After a prolonged larval period (i.e., 3 to 7 years) metamorphosis occurs.
(i) The buccal region elongates so that the oral hood becomes the buccal funnel with horny teeth, tongue, and a round mouth.
(ii) The endostyle becomes modified to form a thyroid gland which contains iodine.
(iii) The velum disappears leaving a rudiment from which skeletal rods develop to form a filter guarding the pharynx.
(iv) The oesophagus separates from the pharynx and comes to lie dorsal to it.
(v) Gall-bladder and bile duct disappear.
(vi) Gills develop into pouches and open into the pharynx.
(vii) Paired eyes develop completely and move to the surface,
(viii) The nasohypophysial sac enlarges posteriorly
(ix) The continuous dorsal fin breaks into two dorsal and a single caudal fin.

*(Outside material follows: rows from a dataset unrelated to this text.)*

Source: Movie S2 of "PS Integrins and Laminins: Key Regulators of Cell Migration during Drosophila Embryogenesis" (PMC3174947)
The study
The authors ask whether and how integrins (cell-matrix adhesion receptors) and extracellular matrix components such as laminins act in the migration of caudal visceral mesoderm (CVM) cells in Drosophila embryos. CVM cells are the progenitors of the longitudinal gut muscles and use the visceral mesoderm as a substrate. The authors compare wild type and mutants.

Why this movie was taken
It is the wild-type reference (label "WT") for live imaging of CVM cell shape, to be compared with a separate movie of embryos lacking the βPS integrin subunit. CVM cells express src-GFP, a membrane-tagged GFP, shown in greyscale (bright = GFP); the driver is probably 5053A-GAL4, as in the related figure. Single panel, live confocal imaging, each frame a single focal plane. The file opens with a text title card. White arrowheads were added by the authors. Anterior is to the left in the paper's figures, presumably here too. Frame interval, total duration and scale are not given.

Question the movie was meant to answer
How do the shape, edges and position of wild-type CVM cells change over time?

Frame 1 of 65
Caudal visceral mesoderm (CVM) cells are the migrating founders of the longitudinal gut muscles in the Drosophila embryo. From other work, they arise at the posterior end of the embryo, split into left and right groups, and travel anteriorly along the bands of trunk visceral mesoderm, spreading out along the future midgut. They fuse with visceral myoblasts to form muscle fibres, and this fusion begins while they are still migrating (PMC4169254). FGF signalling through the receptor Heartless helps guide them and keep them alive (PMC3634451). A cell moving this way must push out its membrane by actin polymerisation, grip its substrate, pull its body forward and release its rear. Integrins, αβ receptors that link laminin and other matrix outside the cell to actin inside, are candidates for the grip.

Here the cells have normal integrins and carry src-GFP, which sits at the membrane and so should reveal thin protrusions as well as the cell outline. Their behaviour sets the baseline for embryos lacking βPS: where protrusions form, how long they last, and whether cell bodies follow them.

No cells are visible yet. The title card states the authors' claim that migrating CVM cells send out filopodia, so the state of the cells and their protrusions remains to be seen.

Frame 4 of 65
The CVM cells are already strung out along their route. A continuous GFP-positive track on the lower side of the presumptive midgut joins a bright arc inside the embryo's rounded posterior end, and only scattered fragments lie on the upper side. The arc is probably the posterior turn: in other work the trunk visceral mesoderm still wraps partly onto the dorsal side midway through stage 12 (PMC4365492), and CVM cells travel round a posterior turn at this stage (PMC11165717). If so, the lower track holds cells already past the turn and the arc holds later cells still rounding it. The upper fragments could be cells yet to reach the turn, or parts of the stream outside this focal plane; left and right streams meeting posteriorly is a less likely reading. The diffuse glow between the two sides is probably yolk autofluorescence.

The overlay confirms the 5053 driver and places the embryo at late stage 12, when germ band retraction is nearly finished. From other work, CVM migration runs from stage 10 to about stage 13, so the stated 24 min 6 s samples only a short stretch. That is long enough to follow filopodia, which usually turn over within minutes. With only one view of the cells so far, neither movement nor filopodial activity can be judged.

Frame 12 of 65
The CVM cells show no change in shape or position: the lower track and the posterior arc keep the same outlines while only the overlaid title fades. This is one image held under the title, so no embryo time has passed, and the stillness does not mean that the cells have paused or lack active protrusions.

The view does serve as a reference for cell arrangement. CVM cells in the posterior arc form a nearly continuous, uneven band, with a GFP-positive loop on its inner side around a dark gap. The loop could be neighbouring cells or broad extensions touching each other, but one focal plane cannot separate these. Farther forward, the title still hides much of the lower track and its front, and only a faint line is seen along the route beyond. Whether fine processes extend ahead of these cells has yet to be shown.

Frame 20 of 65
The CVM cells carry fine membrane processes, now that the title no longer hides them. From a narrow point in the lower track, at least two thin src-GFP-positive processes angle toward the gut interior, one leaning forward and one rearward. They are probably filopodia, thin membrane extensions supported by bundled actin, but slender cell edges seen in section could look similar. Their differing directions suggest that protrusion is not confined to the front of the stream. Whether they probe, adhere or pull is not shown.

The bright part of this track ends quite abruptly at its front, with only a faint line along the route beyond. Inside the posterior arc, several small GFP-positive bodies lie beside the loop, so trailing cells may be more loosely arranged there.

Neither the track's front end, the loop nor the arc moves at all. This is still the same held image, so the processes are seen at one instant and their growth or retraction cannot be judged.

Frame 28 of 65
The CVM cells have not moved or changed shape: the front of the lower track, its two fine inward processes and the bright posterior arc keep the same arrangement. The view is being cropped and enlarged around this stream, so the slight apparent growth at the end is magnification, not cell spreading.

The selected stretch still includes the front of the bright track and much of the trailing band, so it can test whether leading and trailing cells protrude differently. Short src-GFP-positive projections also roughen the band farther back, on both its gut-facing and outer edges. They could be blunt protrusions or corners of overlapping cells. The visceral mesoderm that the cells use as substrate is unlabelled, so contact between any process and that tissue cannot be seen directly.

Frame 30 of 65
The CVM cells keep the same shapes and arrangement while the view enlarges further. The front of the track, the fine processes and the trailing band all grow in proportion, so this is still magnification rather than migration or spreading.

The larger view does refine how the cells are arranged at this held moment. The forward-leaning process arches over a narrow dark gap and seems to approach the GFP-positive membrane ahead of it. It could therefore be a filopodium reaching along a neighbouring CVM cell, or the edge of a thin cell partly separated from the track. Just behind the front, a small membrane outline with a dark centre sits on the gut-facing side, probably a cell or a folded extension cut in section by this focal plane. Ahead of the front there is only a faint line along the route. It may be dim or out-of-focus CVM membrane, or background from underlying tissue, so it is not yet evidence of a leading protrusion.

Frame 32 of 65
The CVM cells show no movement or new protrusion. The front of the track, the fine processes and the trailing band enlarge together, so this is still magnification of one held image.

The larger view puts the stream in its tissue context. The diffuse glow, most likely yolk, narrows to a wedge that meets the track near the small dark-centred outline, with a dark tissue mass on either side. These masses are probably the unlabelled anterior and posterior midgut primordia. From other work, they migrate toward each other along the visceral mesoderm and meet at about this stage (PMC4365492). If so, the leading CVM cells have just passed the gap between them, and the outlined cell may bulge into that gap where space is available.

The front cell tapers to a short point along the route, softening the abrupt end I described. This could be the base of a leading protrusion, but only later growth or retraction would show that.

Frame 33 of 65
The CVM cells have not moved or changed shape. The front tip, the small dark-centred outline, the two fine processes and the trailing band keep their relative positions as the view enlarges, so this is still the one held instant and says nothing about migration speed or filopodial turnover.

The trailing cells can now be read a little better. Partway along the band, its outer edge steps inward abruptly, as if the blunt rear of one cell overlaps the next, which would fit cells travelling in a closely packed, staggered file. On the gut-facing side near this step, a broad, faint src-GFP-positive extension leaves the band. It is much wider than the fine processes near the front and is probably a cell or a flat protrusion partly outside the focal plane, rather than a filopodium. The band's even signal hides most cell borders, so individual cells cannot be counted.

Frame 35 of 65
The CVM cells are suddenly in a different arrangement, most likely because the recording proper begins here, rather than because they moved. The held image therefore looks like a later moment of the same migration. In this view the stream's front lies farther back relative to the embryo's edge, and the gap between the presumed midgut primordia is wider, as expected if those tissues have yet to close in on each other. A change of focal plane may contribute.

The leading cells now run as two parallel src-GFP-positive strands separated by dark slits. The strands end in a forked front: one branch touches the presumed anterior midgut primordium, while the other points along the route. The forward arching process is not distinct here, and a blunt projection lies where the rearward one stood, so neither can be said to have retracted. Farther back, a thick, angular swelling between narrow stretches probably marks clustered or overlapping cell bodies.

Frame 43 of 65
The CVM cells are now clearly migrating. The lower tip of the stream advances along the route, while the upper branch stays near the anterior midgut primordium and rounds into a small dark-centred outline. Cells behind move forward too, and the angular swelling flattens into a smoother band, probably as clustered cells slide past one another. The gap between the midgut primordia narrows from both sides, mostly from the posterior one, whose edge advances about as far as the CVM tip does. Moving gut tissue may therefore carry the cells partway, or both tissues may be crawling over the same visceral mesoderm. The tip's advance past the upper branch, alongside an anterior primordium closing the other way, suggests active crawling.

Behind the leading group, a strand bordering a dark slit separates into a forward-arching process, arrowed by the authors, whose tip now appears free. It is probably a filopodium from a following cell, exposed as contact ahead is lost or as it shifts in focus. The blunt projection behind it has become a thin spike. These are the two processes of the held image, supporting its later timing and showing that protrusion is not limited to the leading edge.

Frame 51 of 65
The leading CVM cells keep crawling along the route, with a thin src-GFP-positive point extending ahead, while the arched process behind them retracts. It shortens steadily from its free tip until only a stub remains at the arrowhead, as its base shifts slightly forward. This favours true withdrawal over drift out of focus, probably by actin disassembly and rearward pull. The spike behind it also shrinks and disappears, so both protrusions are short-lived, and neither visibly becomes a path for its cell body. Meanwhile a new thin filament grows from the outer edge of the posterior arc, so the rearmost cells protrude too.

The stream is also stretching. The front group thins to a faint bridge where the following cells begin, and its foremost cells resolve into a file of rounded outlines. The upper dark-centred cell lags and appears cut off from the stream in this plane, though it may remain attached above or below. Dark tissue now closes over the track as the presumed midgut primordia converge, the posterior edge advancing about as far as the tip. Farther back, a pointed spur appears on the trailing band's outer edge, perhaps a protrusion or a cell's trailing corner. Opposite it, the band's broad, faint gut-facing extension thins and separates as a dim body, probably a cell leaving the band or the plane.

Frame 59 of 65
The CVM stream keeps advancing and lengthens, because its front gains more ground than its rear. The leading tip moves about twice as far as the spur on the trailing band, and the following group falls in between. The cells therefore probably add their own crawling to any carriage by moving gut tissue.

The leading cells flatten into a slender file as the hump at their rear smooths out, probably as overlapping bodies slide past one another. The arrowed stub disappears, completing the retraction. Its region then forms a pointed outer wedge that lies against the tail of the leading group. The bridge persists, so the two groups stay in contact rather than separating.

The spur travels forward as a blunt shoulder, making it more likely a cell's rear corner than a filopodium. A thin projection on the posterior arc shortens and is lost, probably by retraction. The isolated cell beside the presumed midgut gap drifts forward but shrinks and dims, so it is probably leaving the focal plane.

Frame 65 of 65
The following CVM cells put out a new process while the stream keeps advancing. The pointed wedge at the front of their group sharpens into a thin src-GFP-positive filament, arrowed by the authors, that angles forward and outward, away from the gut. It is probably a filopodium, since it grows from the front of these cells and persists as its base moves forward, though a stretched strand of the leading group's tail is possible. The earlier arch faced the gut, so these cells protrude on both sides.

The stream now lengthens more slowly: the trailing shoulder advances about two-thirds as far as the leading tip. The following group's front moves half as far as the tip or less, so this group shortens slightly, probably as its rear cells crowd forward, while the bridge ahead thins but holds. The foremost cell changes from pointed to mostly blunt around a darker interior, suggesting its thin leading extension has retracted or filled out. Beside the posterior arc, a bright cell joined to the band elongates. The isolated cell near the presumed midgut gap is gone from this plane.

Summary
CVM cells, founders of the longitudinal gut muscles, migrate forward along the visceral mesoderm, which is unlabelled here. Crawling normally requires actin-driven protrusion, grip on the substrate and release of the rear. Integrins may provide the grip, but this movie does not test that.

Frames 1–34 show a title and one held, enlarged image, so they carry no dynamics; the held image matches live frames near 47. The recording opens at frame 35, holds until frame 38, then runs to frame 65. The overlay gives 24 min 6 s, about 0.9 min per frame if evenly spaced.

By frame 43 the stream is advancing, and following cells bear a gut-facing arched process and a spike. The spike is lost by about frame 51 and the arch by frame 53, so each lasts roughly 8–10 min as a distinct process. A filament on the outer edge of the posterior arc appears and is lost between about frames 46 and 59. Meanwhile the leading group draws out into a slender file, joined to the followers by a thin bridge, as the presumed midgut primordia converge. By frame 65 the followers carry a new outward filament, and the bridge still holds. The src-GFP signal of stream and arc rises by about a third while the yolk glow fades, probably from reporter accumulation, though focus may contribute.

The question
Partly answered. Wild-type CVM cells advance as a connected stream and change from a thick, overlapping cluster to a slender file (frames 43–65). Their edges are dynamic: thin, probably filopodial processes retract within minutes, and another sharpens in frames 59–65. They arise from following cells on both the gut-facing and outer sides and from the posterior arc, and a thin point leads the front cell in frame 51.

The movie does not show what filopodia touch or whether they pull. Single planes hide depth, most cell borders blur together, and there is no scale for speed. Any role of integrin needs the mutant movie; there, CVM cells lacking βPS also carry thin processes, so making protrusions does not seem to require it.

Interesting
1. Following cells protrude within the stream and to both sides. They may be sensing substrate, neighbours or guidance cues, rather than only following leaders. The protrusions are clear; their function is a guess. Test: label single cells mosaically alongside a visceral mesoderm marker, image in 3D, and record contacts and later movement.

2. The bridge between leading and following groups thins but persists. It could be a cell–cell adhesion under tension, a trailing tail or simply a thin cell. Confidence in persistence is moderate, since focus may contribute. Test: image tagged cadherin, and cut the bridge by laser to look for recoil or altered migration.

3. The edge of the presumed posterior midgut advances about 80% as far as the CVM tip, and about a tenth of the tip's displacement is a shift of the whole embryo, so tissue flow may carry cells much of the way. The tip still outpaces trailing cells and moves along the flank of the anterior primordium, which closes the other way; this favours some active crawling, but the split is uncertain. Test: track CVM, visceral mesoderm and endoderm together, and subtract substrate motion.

(x) Pericardial cavity becomes separate from the coelom.
The colour of the skin changes from light brown to blackish. Metamorphosis is completed within a few weeks. The young lamprey migrates downstream from river to the open sea where it remains for 3 or 4 years and becomes carnivorous adult. But the gonads ripen only when it returns to the rivers for spawning.
The ammocoete larva is of special interest because it shows striking similarities with Amphioxus, and because it is a very primitive and generalised vertebrate, it may be regarded as a connecting link between Amphioxus and cyclostomes.